• **INSTRUCTIONS FOR THE TASK**
Make an exact copy of the records, with the pictures left out.
── ENTRIES PROVIDED ──
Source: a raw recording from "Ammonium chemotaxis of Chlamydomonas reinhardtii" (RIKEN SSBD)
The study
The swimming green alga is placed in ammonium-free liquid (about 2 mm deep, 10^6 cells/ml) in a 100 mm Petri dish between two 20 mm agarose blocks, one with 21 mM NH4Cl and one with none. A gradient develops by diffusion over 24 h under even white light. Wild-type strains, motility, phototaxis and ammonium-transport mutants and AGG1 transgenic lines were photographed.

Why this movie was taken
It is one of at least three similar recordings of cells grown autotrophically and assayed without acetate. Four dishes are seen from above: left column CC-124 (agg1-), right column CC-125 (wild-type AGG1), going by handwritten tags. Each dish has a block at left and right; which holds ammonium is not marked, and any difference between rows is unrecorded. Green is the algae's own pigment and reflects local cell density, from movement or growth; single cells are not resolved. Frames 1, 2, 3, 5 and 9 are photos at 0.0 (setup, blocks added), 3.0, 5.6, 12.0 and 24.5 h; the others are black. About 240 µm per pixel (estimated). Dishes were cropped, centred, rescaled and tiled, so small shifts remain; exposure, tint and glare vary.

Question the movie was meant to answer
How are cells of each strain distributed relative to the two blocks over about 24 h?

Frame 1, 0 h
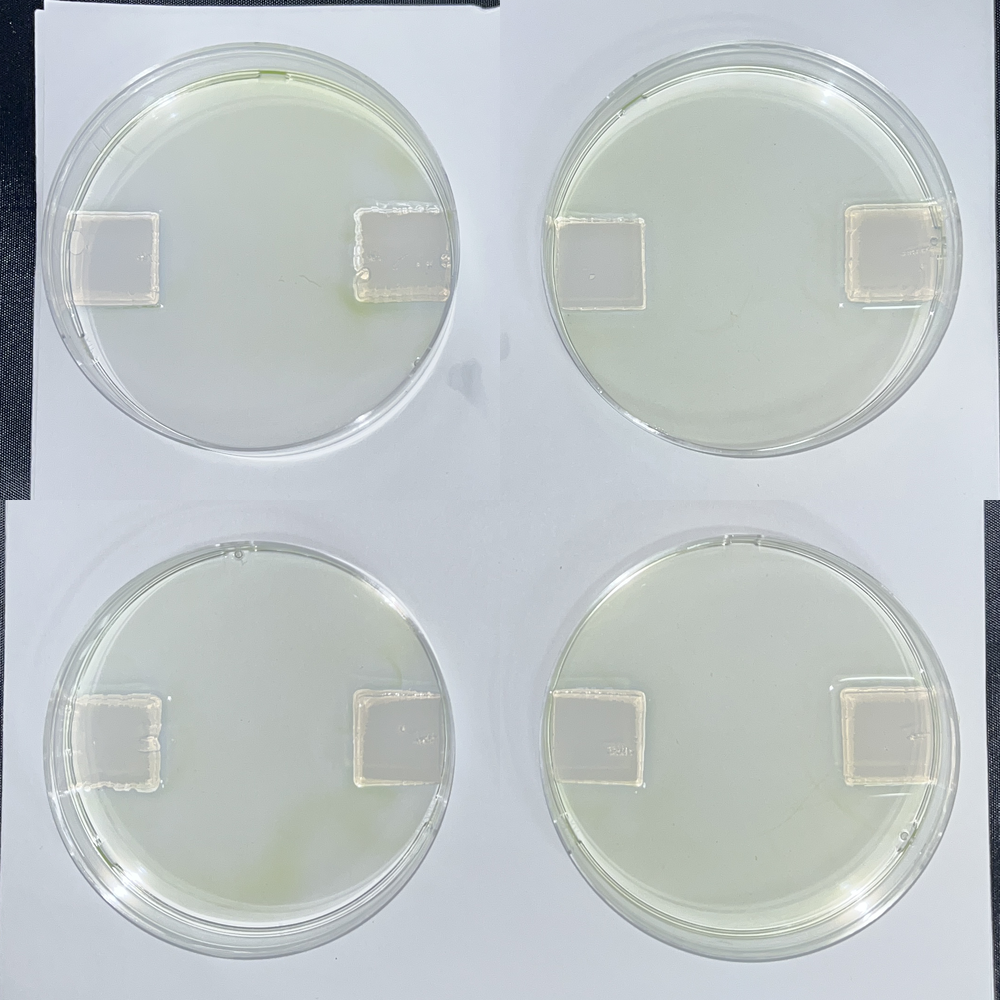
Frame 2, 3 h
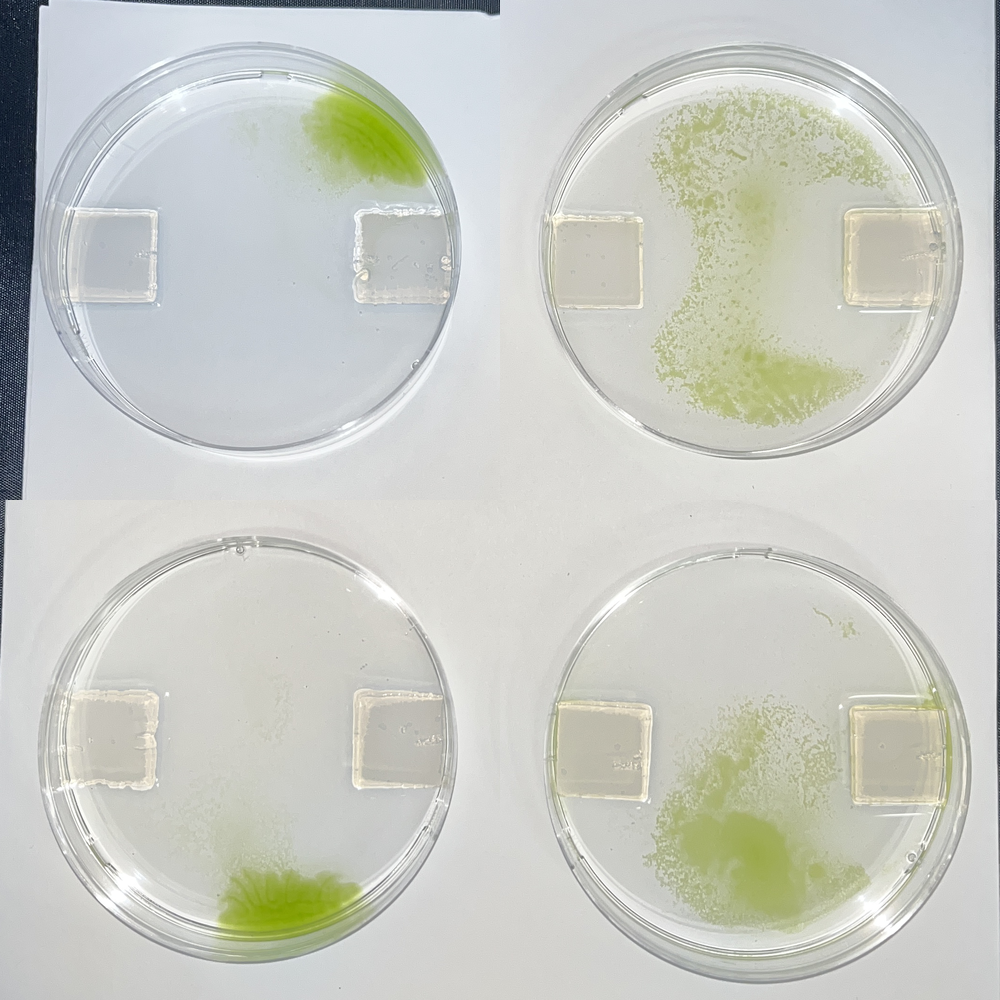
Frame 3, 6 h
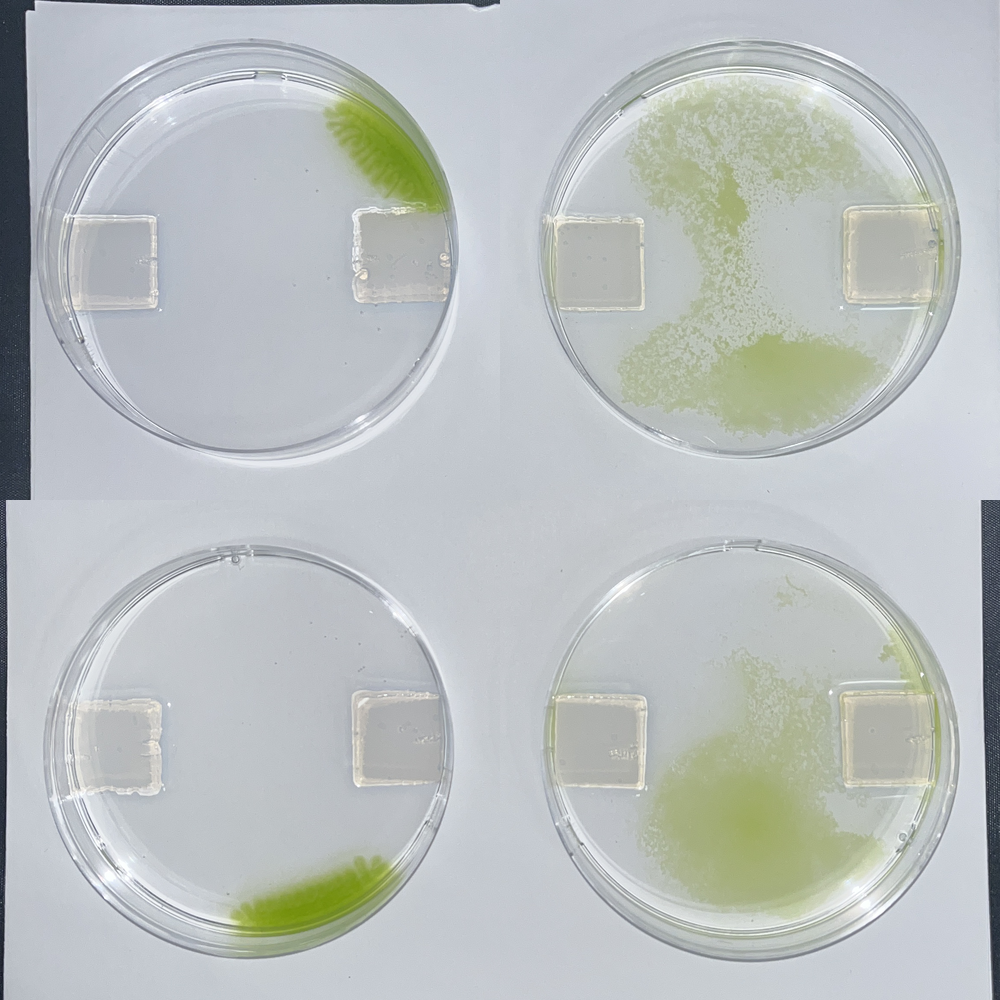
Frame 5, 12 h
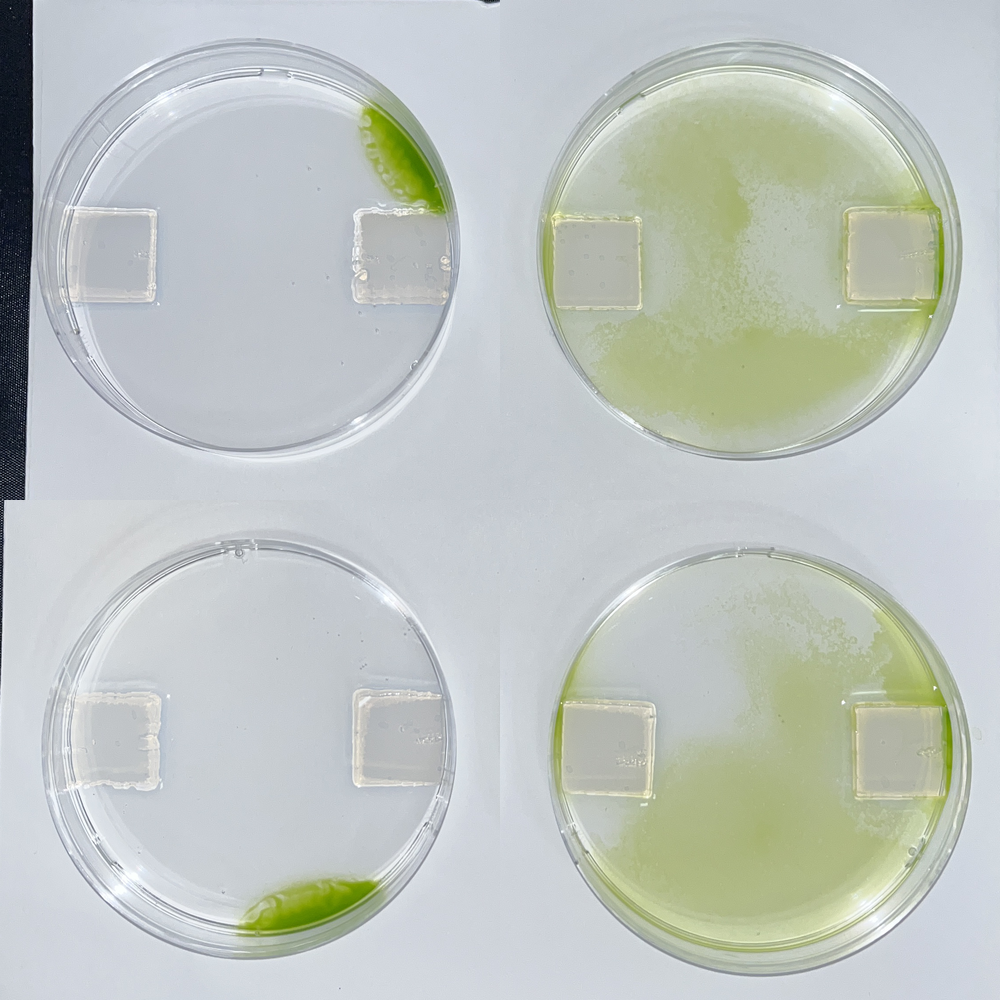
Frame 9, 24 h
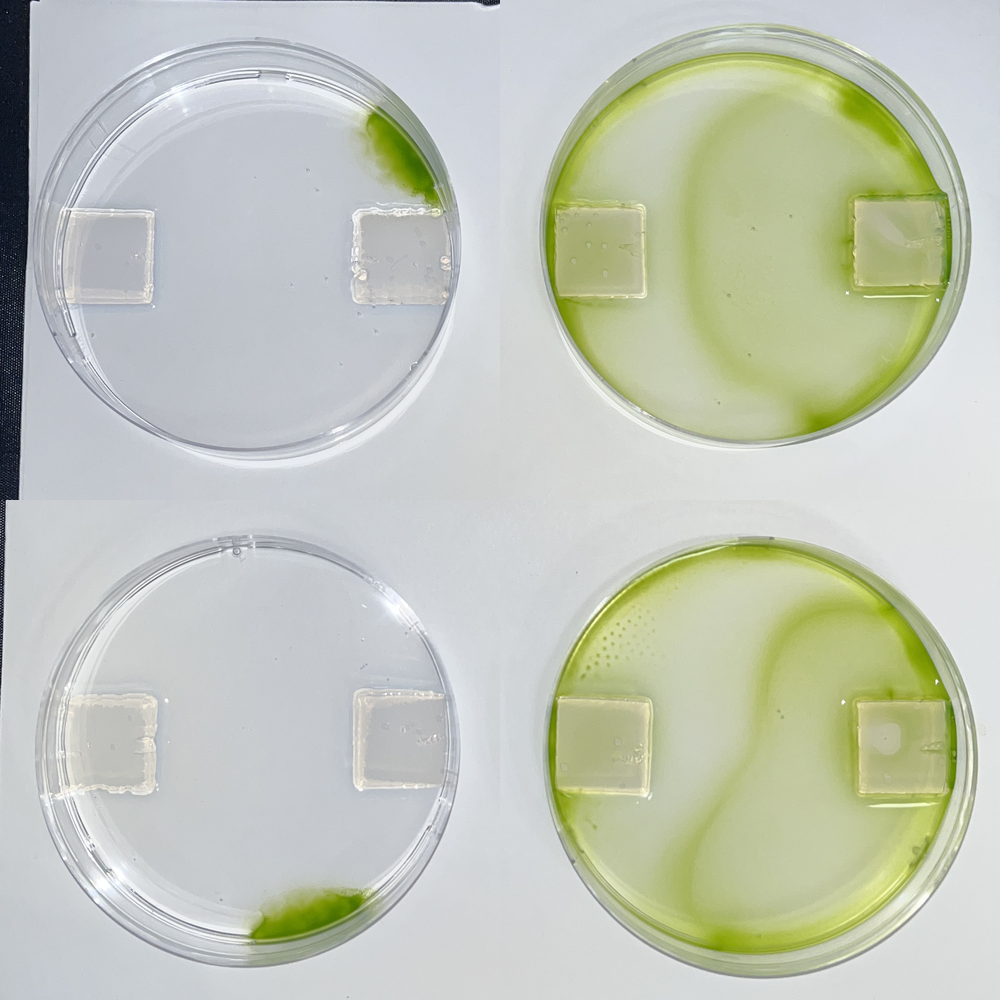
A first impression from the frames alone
CC-125 cells form one narrow, continuous wall-to-wall front that splits each dish into two domains. Seen: at 24 h each CC-125 dish holds one smooth dense band. In the upper dish it is an arc around the right block. In the lower dish it is an S running from the wall above the right block to the bottom wall. Both bands end in dense wall accumulations, and neither exists at 12 h. Known: motile cells that consume an attractant, or that accumulate at a preferred oxygen, CO2 or pH level, can form travelling or stationary bands, whereas diffusion alone gives smooth gradients. Inference: dense CC-125 may sharpen a chemical boundary by its own uptake and photosynthesis, so the front could be self-generated rather than a readout of the imposed ammonium gradient. The S shape does not match a simple contour around one source. The front may instead inherit part of the old cloud's edge, or mark where two bioconvection or light-driven flows meet. Repeats are reported to show a similar front in only one of four CC-125 dishes, which suggests threshold behaviour.

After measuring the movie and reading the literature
Green algae draw a line across the dish
After a day between two gel blocks, swimming green algae had gathered into one smooth line about 6-8 mm wide in 3 of 6 dishes of one strain, with denser water on the right-hand block's side of the line; what makes the line is not known.

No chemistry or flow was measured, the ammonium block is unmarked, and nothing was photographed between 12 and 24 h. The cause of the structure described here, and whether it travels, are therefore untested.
───
• **COMPLETED EXERCISE**
Source: a raw recording from "Ammonium chemotaxis of Chlamydomonas reinhardtii" (RIKEN SSBD)
The study
The swimming green alga is placed in ammonium-free liquid (about 2 mm deep, 10^6 cells/ml) in a 100 mm Petri dish between two 20 mm agarose blocks, one with 21 mM NH4Cl and one with none. A gradient develops by diffusion over 24 h under even white light. Wild-type strains, motility, phototaxis and ammonium-transport mutants and AGG1 transgenic lines were photographed.

Why this movie was taken
It is one of at least three similar recordings of cells grown autotrophically and assayed without acetate. Four dishes are seen from above: left column CC-124 (agg1-), right column CC-125 (wild-type AGG1), going by handwritten tags. Each dish has a block at left and right; which holds ammonium is not marked, and any difference between rows is unrecorded. Green is the algae's own pigment and reflects local cell density, from movement or growth; single cells are not resolved. Frames 1, 2, 3, 5 and 9 are photos at 0.0 (setup, blocks added), 3.0, 5.6, 12.0 and 24.5 h; the others are black. About 240 µm per pixel (estimated). Dishes were cropped, centred, rescaled and tiled, so small shifts remain; exposure, tint and glare vary.

Question the movie was meant to answer
How are cells of each strain distributed relative to the two blocks over about 24 h?

Frame 1, 0 h
Frame 2, 3 h
Frame 3, 6 h
Frame 5, 12 h
Frame 9, 24 h
A first impression from the frames alone
CC-125 cells form one narrow, continuous wall-to-wall front that splits each dish into two domains. Seen: at 24 h each CC-125 dish holds one smooth dense band. In the upper dish it is an arc around the right block. In the lower dish it is an S running from the wall above the right block to the bottom wall. Both bands end in dense wall accumulations, and neither exists at 12 h. Known: motile cells that consume an attractant, or that accumulate at a preferred oxygen, CO2 or pH level, can form travelling or stationary bands, whereas diffusion alone gives smooth gradients. Inference: dense CC-125 may sharpen a chemical boundary by its own uptake and photosynthesis, so the front could be self-generated rather than a readout of the imposed ammonium gradient. The S shape does not match a simple contour around one source. The front may instead inherit part of the old cloud's edge, or mark where two bioconvection or light-driven flows meet. Repeats are reported to show a similar front in only one of four CC-125 dishes, which suggests threshold behaviour.

After measuring the movie and reading the literature
Green algae draw a line across the dish
After a day between two gel blocks, swimming green algae had gathered into one smooth line about 6-8 mm wide in 3 of 6 dishes of one strain, with denser water on the right-hand block's side of the line; what makes the line is not known.

No chemistry or flow was measured, the ammonium block is unmarked, and nothing was photographed between 12 and 24 h. The cause of the structure described here, and whether it travels, are therefore untested.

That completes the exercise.